Na opiekę naprzemienna nie masz co liczyć bo to musi być obopólna zgoda. Takie prawo.
Nie mniej złudzeń, że twoja żona wykorzysta córkę albo córki jako narzędzie w załatwianiu własnych porachunków z tobą. Takie matki inaczej rozumieją dobra dziecka. One odnoszą dobro dziecka zawsze przez swoje powiązanie go ze swoim dobrem.
Jestem ojcem, syn 6 lat. 13 lat małżeństwa.

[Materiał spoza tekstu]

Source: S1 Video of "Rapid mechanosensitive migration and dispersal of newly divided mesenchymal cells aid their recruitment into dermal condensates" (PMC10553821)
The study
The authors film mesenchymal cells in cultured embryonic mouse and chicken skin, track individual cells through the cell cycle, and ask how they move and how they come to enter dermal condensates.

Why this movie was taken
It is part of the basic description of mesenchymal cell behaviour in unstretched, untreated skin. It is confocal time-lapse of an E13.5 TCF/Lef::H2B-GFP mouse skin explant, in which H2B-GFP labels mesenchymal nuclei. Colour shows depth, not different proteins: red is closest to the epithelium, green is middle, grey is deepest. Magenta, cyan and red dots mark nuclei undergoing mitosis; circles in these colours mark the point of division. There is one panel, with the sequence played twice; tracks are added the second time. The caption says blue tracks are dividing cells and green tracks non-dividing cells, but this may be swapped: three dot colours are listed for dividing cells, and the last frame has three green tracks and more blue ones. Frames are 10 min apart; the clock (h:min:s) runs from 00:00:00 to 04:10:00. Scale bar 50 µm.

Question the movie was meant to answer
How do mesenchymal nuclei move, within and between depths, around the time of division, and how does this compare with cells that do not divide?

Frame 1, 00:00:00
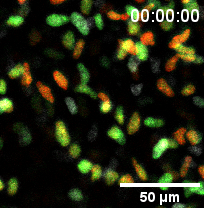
The dermal mesenchyme of E13.5 mouse skin is a loose population of fibroblast-like cells in extracellular matrix beneath the epithelium. At about this stage, work in mouse skin shows that Wnt and ectodysplasin signalling sets up the first hair placodes, and placode-derived Fgf20 then stimulates nearby fibroblasts to move, leave the cell cycle and gather beneath them as dermal condensates (PMC6107334). H2B-GFP sits on chromatin, so it shows nuclear position and chromosome condensation but not cell bodies or protrusions. Because the TCF/Lef promoter drives it, it also reflects Wnt/β-catenin activity, past as well as present, since the protein can outlast the signal (PMC3017038). The dark gaps may therefore hold matrix, cytoplasm or cells with little reporter.

The movie asks whether a cell's movement, sideways or between depths, changes around division compared with non-dividing neighbours.

At the start, the tissue shows no clear condensate. Most nuclei are oval, roughly 8–15 µm long, smooth in outline and pointing in varied directions, as expected of interphase cells without a shared axis. Superficial, middle and deep nuclei are intermixed, and touching ones may simply overlap in projection. A few compact, bright nuclei could be nearing mitosis, but I see no definite metaphase plate or separating chromatids, and no division is marked yet. Movement cannot be judged from one frame.

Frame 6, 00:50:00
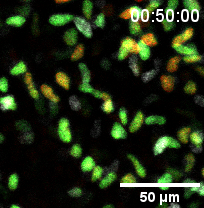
The mesenchymal cells mostly stay among the same neighbours over these 50 minutes, while a few move or change nuclear shape individually. One deep nucleus lengthens along its path and advances roughly 10 µm past its neighbours, fastest between 30 and 40 minutes, then nearly stops. Another, more superficial nucleus draws out long and narrow and travels almost as far, about 9 µm, but moves fastest in the first 30 minutes and then slows. Both fit a cell pulling and squeezing its nucleus through matrix, probably by actomyosin force, although the cell bodies are unseen.

Many superficial nuclei across the field now register as deeper. Because this change is shared, it probably reflects the explant shifting relative to the focal stack, or tissue settling, rather than many cells independently migrating inward; depth changes should be judged against neighbours.

One long superficial nucleus becomes shorter and rounder. This could precede mitosis, but a tilt would look similar, and its chromatin is not clearly condensed. I see no division, so movement here does not require one.

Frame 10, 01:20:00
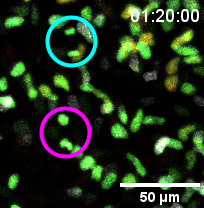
Two mesenchymal cells enter mitosis and separate their chromosomes, giving the first divisions of the sequence. In the lower marked cell, the smooth oval nucleus becomes lobed by 01:00, as expected of condensing, congressing chromosomes, and forms a compact bar by 01:10, probably a metaphase plate seen edge-on. The upper marked cell goes from a dim oval to a small bright bar between 01:00 and 01:10, its H2B-GFP concentrating as chromatin compacts rather than the promoter switching on.

By 01:20 both cells have sister chromatin masses about 14–16 µm apart. Spindle forces, probably aided by cell elongation, thus move chromatin within 10 minutes farther than most neighbouring nuclei move in 30. Both separation axes are tilted from the perpendicular to the earlier bars, suggesting that the spindles or daughters rotated.

Sisters stay in a similar middle depth band. Superficial neighbours still register progressively deeper together, supporting a shared shift rather than mitosis-linked descent.

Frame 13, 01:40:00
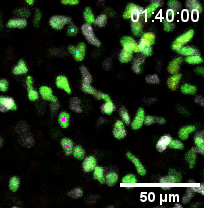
The four daughter cells leave mitosis and rebuild interphase nuclei. By 01:30 the compact, bright chromatin of the lower pair has enlarged into mottled ovals, and by 01:40 each is about 10 µm long. The upper pair's small bars become broader and much dimmer, most clearly in the daughter farther from the lower pair; the other overlaps a neighbour. Chromatin decondensation as the nuclear envelope re-forms would spread the same H2B-GFP through a larger volume, so this dimming need not mean lost Wnt activity.

Separation slows sharply once the chromatids are apart: the upper sisters stay about 14 µm apart, and the lower pair reach only about 17 µm. The fast phase therefore belongs to anaphase and probably cell elongation; the sisters have not yet migrated apart.

Non-dividing cells still reshape: a deep nucleus beside the upper pair advances a few micrometres, and others become pointed or narrower, consistent with local squeezing. The lower daughters register slightly deeper, but so do many neighbours, so descent specific to division is not supported.

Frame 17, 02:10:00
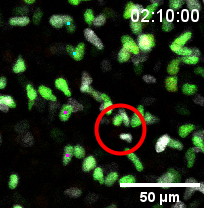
Daughter cells of the lower marked pair now migrate apart after rebuilding their nuclei, so a second, slower separation follows anaphase. Their distance barely changes until 01:50, then grows from about 18 to 27 µm by 02:10. Both nuclei move, and the farther-travelling sister narrows along its path, suggesting that each cell is pulling its nucleus through matrix; residual spindle force is unlikely this late. The upper sisters reach about 19 µm apart, mainly because one moves away. Most non-dividing neighbours shift less.

A third cell divides: its oval nucleus becomes lobed by 01:50, its chromosomes align in a compact bar at 02:00, and by 02:10 sister chromatin masses lie about 12 µm apart. They separate almost perpendicular to the bar, so this division needs little spindle rotation in the plane. One sister registers deeper than the other while neighbours stay broadly stable, suggesting that the spindle was tilted in depth.

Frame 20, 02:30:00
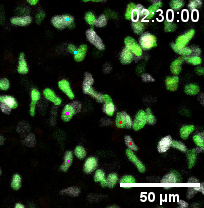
The third dividing cell leaves mitosis and its daughters rebuild interphase nuclei. From 02:10 to 02:20 their compact chromatin broadens and dims while they stay about 12 µm apart, as expected of decondensation after anaphase. The deeper daughter's nucleus is bent at 02:20, then becomes a smooth, narrow oval by 02:30, lying roughly along the line away from its sister. The gap has then grown to about 15 µm, probably an early start to the slower second separation. The sisters remain in different depth bands, which supports a spindle tilted in depth.

The earlier pairs keep separating: the lower sisters reach about 30 µm and the upper about 21 µm. After allowing for a small drift shared with neighbours, one daughter in each pair does most of the moving, so cell migration probably drives this rather than mutual repulsion.

Among the non-dividing cells, one nucleus beyond the lower pair stretches into a wide body with a thin extension on the side toward which it is moving. Its narrow end therefore leads, probably entering a gap in matrix or between cells ahead of the bulk, so nuclear deformation is not specific to division.

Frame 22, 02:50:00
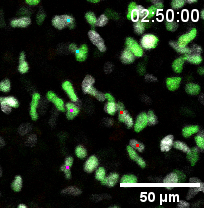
The third pair of daughter cells now enters the slower separation seen earlier in the lower pair, which supports migration beginning soon after nuclear rebuilding. Its sisters go from about 15 to 21 µm apart by 02:40, then only to about 23 µm. Both move relative to neighbours: the shallower one narrows and advances between adjacent nuclei, while the deeper one turns and slides past a long nucleus, so crowding probably steers their paths. They keep different depths.

The lower pair spreads from about 30 to 36 µm, now with both daughters moving in opposite directions. One nucleus becomes forked, perhaps squeezed between competing protrusions or matrix gaps, although an overlapping nucleus could look similar. The upper pair stalls near 20–21 µm, so continued separation is not automatic after division.

The non-dividing nucleus with the thin leading end advances about 4 µm and becomes an even rod, consistent with its bulk following that end through a constriction. I see no new division.

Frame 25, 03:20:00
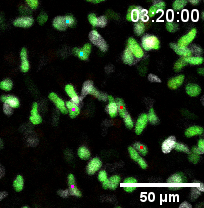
The lower pair's sisters become markedly unequal migrants: their separation rises steadily from about 36 to 48 µm, almost entirely because the forked daughter travels on while its sister stays beside the same neighbours. That daughter's side branch disappears by 03:10, leaving an elongated nucleus and no nucleus where the branch lay. This favours one nucleus caught between two paths, with one arm withdrawn as the cell probably pulled it forward. Its renewed branched look at 03:20 includes overlap with a deep nucleus.

The third pair reaches about 28 µm, mainly through the shallower sister advancing against the small shared drift, while the upper pair gains only about 2 µm. Post-division dispersal is therefore variable.

A rod-like non-dividing nucleus gathers its bulk toward its advancing end, leaving a thin tail, as in confined migration, but moves only about 4 µm. Many nuclei, dividing or not, now register shallower together, reversing the earlier trend and favouring a focal or whole-tissue shift. I see no new division.

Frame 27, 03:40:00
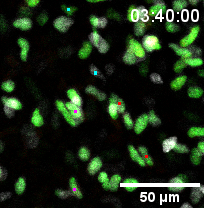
The upper pair's daughters abruptly resume migration after their stall, reaching about 34 µm apart at 03:30 and 43 µm at 03:40, so post-division dispersal can be delayed and episodic. Both move: one makes most of its step in the first 10 minutes, while its sister keeps going, about 15 µm in all. This sister slips from behind a neighbour that barely moves, becoming narrow, dim and deeper as the other emerges shallower. Neighbours show no matching depth shift, so this is probably true movement between layers.

The third pair widens from about 28 to 37 µm, one daughter stretching along a long neighbouring nucleus. The lower pair pauses near 49 µm, and its branched-looking daughter resolves into a single rod beside a deep nucleus, confirming that overlap.

An unmarked deep nucleus draws into a thin strand, then leaves its place and apparently slides about 11 µm to lie beneath the tip of a non-dividing nucleus next to the lower pair's other daughter. Most of its chromatin crosses within about 20 minutes. Fast, squeezing migration is therefore not unique to daughters.

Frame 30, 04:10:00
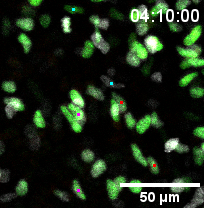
A fourth mesenchymal cell enters mitosis. Its broad, deep nucleus becomes lobed and brighter by 04:00 and forms a compact bar by 04:10, probably a metaphase plate seen edge-on. Beyond the shared drift, the nucleus barely shifts as its chromosomes condense and align. Recording stops before chromatid separation, so this cell's division is not shown.

The earlier daughters keep dispersing, again unequally. The upper pair widens from about 43 to 52 µm, mainly because the deep sister advances roughly 10 µm past a neighbour. Its dim nucleus looks drawn into a thin leading strand, as in squeezing, though overlap with another nucleus is possible. The third pair reaches about 45 µm as the leading daughter slides off the end of its long neighbour and shortens, consistent with release from a tight path. The lower pair stays near 48 µm, prolonging its pause.

Among non-dividing cells, the long nucleus beside the lower pair's stationary daughter swells at its far end, another sign of confined passage without division.

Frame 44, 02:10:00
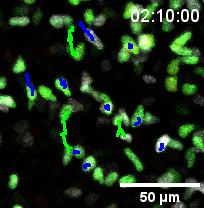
The recording now replays with tracks, so this is the tissue at 02:10 again, not cells returning to earlier places. The three branching green tracks end on the three daughter pairs, so green marks dividing cells and blue non-dividing ones, and the caption's colours are swapped.

By this time the mother cells have left only short paths around their division sites, so most of the dividing lineages' displacement belongs to anaphase and what follows. The lower daughters lie about 27 µm apart within 50 minutes of anaphase, while the third pair has just separated by about 12 µm. Seven of the nine tracked non-dividing nuclei stay within roughly 5 µm over the whole 130 minutes, but two narrow or tapered ones travel about 14 µm. Division thus probably adds a burst of dispersal to a motility that some interphase cells already have. The tracks include tissue drift and show no depth, and how cells were chosen is unknown.

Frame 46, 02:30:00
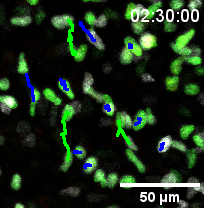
The daughter cells disperse unequally over this interval. Relative to the drifting tissue, one sister in each pair moves roughly 3–4 µm and the other about 1.5 µm or less, so single-cell migration fits better than symmetric pushing apart. The lower and third pairs' moving daughters keep roughly to the line on which their chromatids separated, while the upper pair's veers slightly. Division may therefore set an initial direction, through inherited polarity or an open corridor in the matrix, which neighbours can then bend.

Speed alone does not separate dividing from non-dividing cells. One narrow interphase nucleus advances about 3–4 µm, matching these daughters, while most other tracked non-dividing nuclei barely progress. An untracked nucleus beside it swells into a small knob at its tapered end, as expected if chromatin is squeezing through a tight gap.

Several nuclei and their track ends shift together by about 1 µm, so the tracks include tissue drift, and only movement beyond it shows migration.

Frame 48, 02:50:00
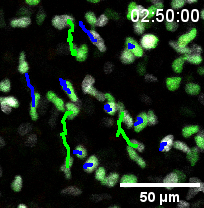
The moving daughter cells bend or slow where other nuclei crowd their path, so division probably supplies a starting direction that local obstacles then alter. In the third pair, the deeper sister turns sharply beside the long nucleus and covers most of its 4–5 µm by 02:40, then nearly stops; its sister instead advances steadily in the opposite direction, about 3 µm per frame, narrowing between neighbours. Sisters thus time their steps independently, which favours separate migration over a shared pushing force.

In the lower pair, the forked daughter keeps its heading for about 4 µm despite its deformed nucleus. Its sister steps 2–3 µm, partly away from the forked daughter and partly sideways, as two interphase nuclei come up against it, so the forked daughter supplies about two-thirds of the widening.

The upper daughters stay put, while a slender non-dividing nucleus adds about 4 µm. Recent division is therefore neither sufficient nor necessary for movement in a given interval.

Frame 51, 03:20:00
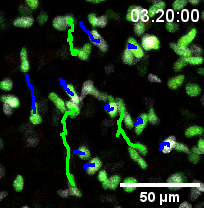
The forked daughter of the lower pair is now the fastest tracked cell, so its post-division migration is sustained rather than a single release from the division site. Its track lengthens by about 4 µm in each 10 minutes, roughly 12 µm in all, while its sister adds about 1 µm. It holds its heading until the last step, then veers as it comes alongside a deeper nucleus, perhaps steered by contact, although the two may only overlap in projection.

The third pair's sister tracks lengthen by roughly 3 µm each in opposing directions, the deeper one curving along its long neighbour. Part of the deeper sister's path is shared tissue drift, which its sister moves against, so the shallower sister supplies most of the real migration, about 4 µm against 2 µm. The upper pair stays paused.

The slender non-dividing nucleus advances 4–5 µm and gathers into a rounded front with a thin tail, as in squeezing. Two others move about 2–3 µm and the rest hardly at all, so over this interval speed does set one daughter apart, but not daughters as a group.

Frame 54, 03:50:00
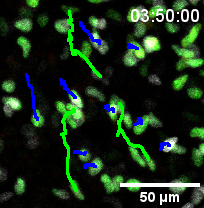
The upper pair's deep daughter breaks its pause and becomes the fastest tracked cell, so the lead passes between daughters as each migrates in bursts. A thin strand of its chromatin extends beyond the overlying neighbour at 03:30, and by 03:40 the bulk has followed. This sequence fits a nucleus being pulled through a tight space, probably by actomyosin force on a stiff organelle. It covers about 17 µm beyond the shared drift, fastest from 03:30 to 03:40, while its sister moves about 7–8 µm the other way, mostly in the first step.

The third pair's deeper sister speeds up after 03:30, covering about 8 µm along its long neighbour, which seems to guide it. The lower pair's forked daughter steps about 3 µm, then nearly stops as a smooth rod.

Most tracked non-dividing nuclei barely move, and the slender one advances about 4 µm as its tail shortens. Yet an untracked deep nucleus finishes moving its bulk about 11 µm, apparently coming to lie beneath the tip of a tracked non-dividing nucleus. It rivals all but the fastest daughter, so these tracks may understate interphase motility.

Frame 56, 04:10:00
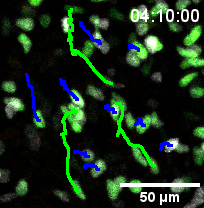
The tissue ends with three daughter pairs dispersed by about 44–52 µm, 2–3 hours after their divisions, yet their migration is still uneven. The upper pair's deep daughter covers another 7–8 µm, slowing as it goes, while its sister barely moves; it turns along its thin leading chromatin strand, suggesting that the cell is steering its nucleus into a new gap. The third pair's deeper daughter advances about 3 µm and slides past its long neighbour as its sister hooks about 2 µm the other way around an interphase nucleus. The lower pair remains paused.

Most tracked non-dividing nuclei share steps of 1–2 µm and now show 6–10 µm net shifts in a similar direction. Tissue drift of about 7 µm accounts for most of this: six of the nine lie within about 2–4 µm of where drift alone would have carried them, so these cells have largely held their places. Two have moved about 11–13 µm through the tissue, and the slender one about 27 µm, so division boosts dispersal without being required for it. The cell condensing into its probable metaphase bar barely moves, placing dispersal after mitosis.

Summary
Mesenchymal cells in this E13.5 dermis form a loose population in which most nuclei hold their place while a few squeeze between neighbours. H2B-GFP shows where their chromatin goes, but not the protrusions or forces moving it. Mother cells shift little as chromosomes condense and align. Anaphase then separates sister chromatin by about 12–16 µm within 10 minutes, in two cells by 01:20 and a third by 02:10. Nuclei re-form over the next 10–20 minutes with little further separation.

A slower dispersal follows, probably by actomyosin-driven migration. It begins about 20–40 minutes after anaphase, sister by sister and in bursts: the lower pair spreads first, the third from 02:30, and the upper makes its main burst after 03:20. By 04:10 sisters lie about 44–52 µm apart, with no sign of a condensate gathering them. A fourth cell reaches a probable metaphase at 04:10. Some interphase cells also migrate through apparently tight gaps, so division adds to an existing motility.

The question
The movie answers this partly. In-plane movement is clear: mothers barely move, anaphase separates sisters quickly (01:20, 02:10), and daughters then migrate intermittently (02:30, 03:40). Once a shared tissue drift of about 7 µm over the movie is allowed for, daughters end roughly 14–34 µm from their division sites within 2–3 hours (04:10). Over the whole 4 hours, six of nine tracked non-dividing nuclei move only about 2–4 µm beyond that drift, but two move about 11–13 µm and one about 27 µm. Division is therefore associated with dispersal but is not required for it.

Depth is poorly resolved. Shared depth changes suggest focal or tissue shift; the third pair separates across depths (02:10), and one upper daughter moves deeper (03:40). Three divisions and unknown cell selection prevent a firm comparison.

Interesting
First, sisters migrate unequally and at different times, even after a long shared pause. This could reflect unequal inheritance of adhesions or polarity, or simply different local space. The asymmetry is clear, its cause unknown. Imaging membrane, actin and centrosomes through many divisions would separate these explanations.

Second, several daughters start along the line of chromatid separation and bend later near other nuclei. Spindle orientation may set an initial heading, or both may follow matrix alignment. I am moderately confident of the pattern from three pairs. Comparing division axes with later headings while imaging collagen, then reorienting spindles or matrix, would test it.

Third, nuclei fork, thin into strands and form head-and-tail shapes in both daughters and interphase cells. Tight spaces may limit dispersal, and nuclear stiffness may influence which cells travel. Deformation is fairly certain, although overlap complicates some cases. High-resolution 3D imaging with matrix labels, and altering lamin A/C or myosin II activity, would test this.

Bywało tak, że policję wzywałem
bo nie mogłem poradzić sobie z żoną. Wiem co piszę.
Powodzenia.
Jakie to prawdziwe, a zarazem smutne.
Czytając mam łzy w oczach, bo to tak, jakbym czytała o sytuacji panującej przez
wiele lat w mojej rodzinie.
Przeszłam przez wiele ścieżek /MOPS, sąd, policja/ w celu poprawienia sytuacji
mojej małej wnuczki, ale wszędzie napotykałam na opór i podejrzenia, że matka
ma rację.
Sprawę w sądzie wycofałam, bo córka zaszła w ciążę i nie chciałam jej
zaszkodzić. Uprzedziłam, że jeśli nie zacznie przy drugim dziecku, matkować pierwszemu, to do sprawy wrócę.
Nie wróciłam, nie miałam siły walczyć z wiatrakami.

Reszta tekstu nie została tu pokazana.